Given data:
○ ○ ○
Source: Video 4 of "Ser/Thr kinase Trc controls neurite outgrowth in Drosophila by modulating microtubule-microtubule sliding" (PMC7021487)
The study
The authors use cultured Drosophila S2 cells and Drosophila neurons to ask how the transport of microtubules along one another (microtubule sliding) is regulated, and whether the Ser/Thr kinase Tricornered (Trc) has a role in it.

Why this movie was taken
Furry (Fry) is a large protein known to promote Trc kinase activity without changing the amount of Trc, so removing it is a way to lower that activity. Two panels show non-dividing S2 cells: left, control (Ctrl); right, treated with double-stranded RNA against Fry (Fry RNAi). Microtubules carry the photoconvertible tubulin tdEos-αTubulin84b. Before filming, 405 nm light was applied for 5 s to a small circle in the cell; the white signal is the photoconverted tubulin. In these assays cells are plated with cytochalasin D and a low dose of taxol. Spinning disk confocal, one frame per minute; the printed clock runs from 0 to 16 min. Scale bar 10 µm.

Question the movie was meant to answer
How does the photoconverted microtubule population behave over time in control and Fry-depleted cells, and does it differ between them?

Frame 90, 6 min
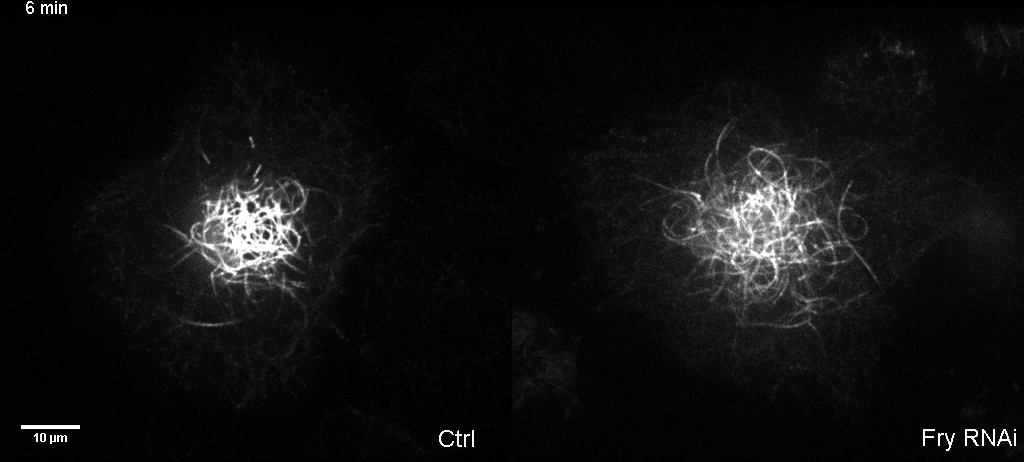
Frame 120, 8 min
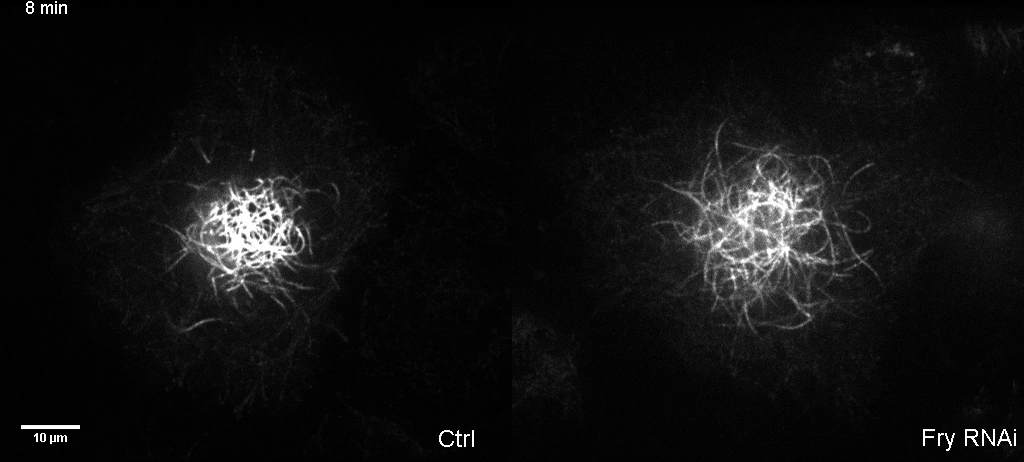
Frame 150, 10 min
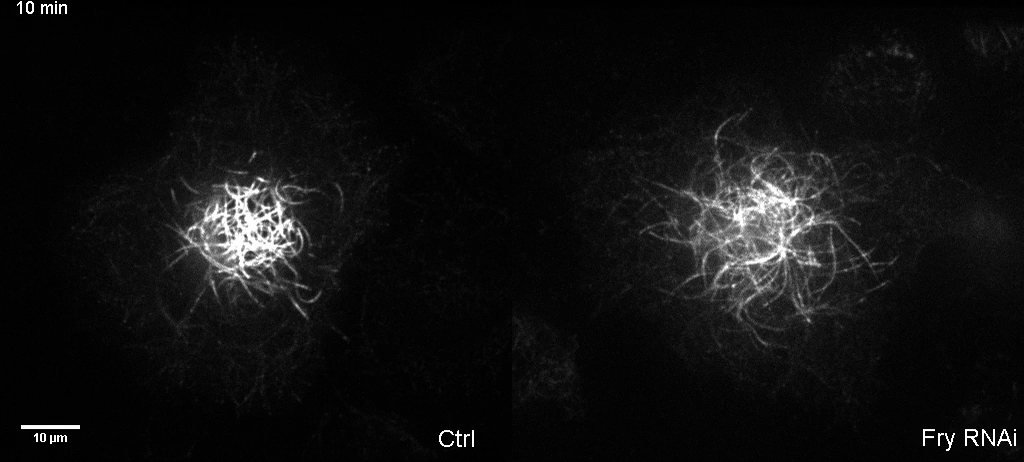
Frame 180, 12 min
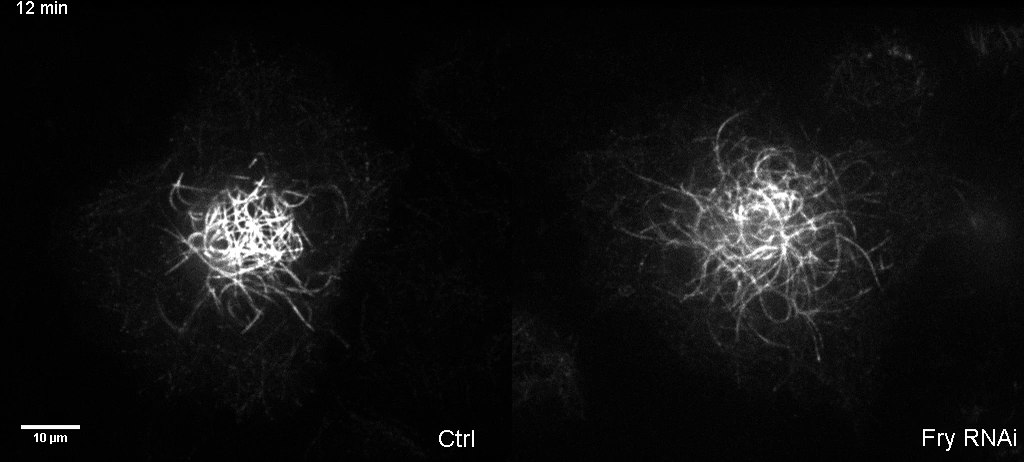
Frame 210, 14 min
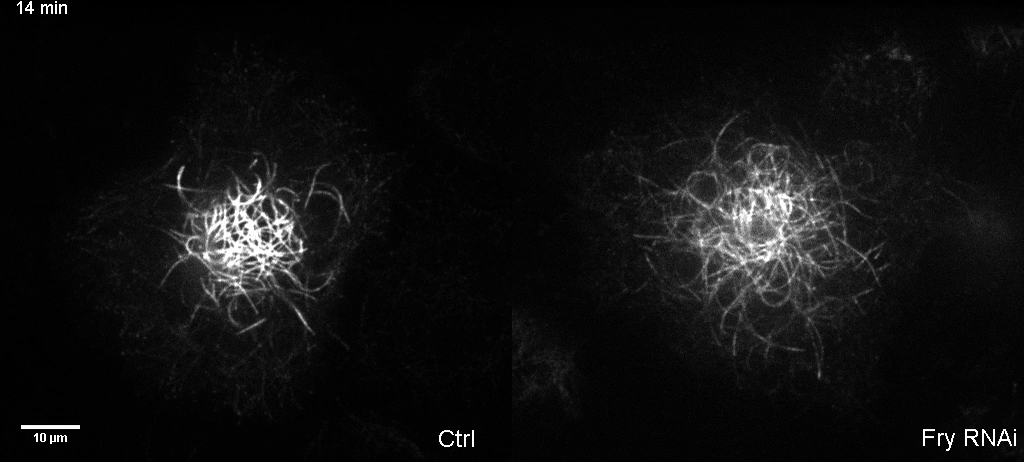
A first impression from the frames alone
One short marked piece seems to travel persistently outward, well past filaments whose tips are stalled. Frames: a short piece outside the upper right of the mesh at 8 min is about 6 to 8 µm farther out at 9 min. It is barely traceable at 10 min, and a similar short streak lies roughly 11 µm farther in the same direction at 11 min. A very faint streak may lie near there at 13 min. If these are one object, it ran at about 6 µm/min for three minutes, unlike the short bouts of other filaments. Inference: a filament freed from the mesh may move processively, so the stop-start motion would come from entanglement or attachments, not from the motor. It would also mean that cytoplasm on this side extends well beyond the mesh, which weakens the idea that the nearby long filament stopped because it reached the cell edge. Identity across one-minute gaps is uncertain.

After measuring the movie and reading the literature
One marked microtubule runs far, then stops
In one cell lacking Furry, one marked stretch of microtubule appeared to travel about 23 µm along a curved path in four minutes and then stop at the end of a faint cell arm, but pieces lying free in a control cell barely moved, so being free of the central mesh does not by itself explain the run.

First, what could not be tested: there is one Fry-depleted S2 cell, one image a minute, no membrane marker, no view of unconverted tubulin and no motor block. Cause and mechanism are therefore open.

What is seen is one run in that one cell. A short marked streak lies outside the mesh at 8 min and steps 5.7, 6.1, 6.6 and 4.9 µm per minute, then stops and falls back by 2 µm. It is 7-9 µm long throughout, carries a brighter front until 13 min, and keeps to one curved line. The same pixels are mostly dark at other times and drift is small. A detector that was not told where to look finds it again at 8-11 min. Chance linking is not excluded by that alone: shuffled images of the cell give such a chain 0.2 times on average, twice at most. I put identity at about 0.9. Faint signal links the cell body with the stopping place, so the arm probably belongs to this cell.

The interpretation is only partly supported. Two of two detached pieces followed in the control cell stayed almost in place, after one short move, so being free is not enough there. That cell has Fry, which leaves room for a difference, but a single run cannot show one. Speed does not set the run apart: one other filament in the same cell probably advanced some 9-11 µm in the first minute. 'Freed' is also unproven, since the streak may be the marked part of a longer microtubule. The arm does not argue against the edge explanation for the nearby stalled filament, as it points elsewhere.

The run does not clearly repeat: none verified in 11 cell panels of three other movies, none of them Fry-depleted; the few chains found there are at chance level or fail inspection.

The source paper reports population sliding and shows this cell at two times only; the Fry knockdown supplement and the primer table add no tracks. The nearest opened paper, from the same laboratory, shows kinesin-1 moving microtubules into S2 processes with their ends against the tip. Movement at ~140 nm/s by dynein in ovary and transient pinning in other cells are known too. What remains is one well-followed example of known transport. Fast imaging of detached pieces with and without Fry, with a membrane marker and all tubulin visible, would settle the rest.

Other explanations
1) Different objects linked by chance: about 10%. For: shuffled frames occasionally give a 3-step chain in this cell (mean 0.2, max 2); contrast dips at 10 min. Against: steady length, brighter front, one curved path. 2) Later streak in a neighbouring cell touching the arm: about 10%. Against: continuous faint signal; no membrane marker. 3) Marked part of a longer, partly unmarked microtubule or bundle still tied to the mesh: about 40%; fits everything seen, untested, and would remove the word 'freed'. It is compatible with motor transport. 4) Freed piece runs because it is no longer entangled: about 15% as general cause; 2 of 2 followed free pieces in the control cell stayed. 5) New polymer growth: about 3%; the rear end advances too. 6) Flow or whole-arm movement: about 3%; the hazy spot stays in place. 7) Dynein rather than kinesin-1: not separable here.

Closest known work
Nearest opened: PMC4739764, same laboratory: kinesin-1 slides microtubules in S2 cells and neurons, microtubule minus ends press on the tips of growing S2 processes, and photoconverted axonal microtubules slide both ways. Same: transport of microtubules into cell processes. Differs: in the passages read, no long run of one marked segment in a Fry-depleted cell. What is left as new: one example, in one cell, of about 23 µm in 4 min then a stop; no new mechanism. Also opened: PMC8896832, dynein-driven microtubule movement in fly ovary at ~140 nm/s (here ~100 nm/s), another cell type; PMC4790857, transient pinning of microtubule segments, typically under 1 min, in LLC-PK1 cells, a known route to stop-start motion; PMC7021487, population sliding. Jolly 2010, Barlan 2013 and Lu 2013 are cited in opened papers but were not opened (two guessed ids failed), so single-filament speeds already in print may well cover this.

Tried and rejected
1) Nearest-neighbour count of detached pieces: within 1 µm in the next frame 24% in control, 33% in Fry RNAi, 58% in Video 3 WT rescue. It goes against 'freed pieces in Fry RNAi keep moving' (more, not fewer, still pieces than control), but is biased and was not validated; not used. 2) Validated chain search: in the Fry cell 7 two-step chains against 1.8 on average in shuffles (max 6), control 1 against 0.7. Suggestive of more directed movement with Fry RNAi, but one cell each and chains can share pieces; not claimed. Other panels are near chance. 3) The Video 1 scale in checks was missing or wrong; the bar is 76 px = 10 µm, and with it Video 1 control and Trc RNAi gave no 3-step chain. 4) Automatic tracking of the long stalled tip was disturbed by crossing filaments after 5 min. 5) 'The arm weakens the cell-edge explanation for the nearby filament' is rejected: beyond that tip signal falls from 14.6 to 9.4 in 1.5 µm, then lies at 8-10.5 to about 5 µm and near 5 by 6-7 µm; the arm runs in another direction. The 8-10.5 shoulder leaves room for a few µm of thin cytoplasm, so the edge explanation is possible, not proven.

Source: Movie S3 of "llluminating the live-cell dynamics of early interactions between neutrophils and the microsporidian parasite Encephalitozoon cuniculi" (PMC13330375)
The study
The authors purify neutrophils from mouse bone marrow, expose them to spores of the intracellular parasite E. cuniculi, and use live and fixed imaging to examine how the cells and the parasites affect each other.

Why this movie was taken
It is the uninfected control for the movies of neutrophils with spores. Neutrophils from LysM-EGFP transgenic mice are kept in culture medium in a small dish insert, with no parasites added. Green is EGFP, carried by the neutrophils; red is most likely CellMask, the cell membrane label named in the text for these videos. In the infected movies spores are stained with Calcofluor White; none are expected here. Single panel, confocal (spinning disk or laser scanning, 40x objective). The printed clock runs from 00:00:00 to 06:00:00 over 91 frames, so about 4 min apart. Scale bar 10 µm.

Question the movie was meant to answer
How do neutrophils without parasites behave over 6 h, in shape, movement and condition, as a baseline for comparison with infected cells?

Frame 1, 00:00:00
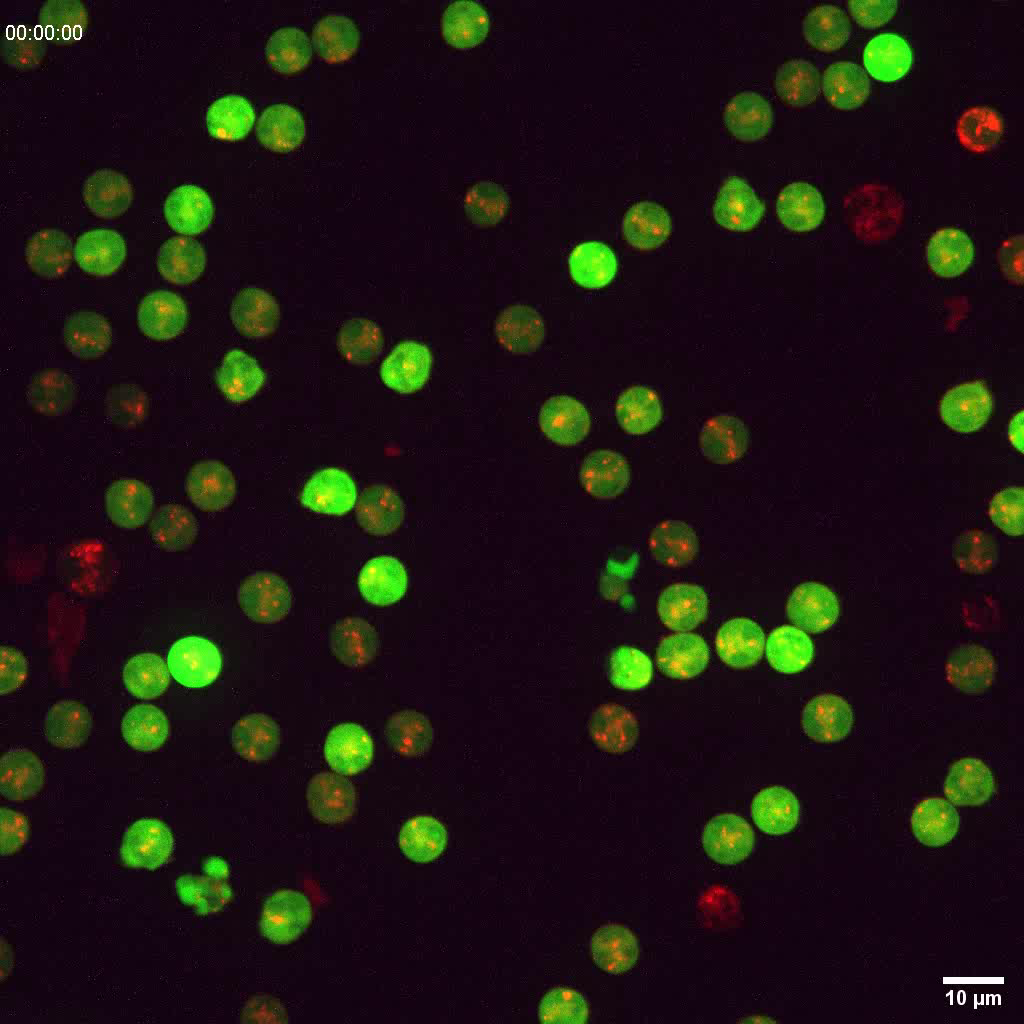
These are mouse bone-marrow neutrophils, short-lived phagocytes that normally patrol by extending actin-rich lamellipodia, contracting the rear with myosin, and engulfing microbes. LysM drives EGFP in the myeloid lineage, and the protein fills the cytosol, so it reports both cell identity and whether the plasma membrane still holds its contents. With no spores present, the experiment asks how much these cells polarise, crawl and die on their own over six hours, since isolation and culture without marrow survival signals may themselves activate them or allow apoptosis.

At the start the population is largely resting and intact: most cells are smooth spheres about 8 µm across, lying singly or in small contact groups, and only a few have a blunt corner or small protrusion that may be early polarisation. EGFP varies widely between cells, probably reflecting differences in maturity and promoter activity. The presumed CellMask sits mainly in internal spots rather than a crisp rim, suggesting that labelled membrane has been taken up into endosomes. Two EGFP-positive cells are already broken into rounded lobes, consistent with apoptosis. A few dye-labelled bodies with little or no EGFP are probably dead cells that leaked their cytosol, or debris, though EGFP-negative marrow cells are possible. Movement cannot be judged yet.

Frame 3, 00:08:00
○ ○ ○
What the task asks: Only the count belongs in your answer, so please work out how many lines of the data contain "Drosophila".

Solution to this exercise: 2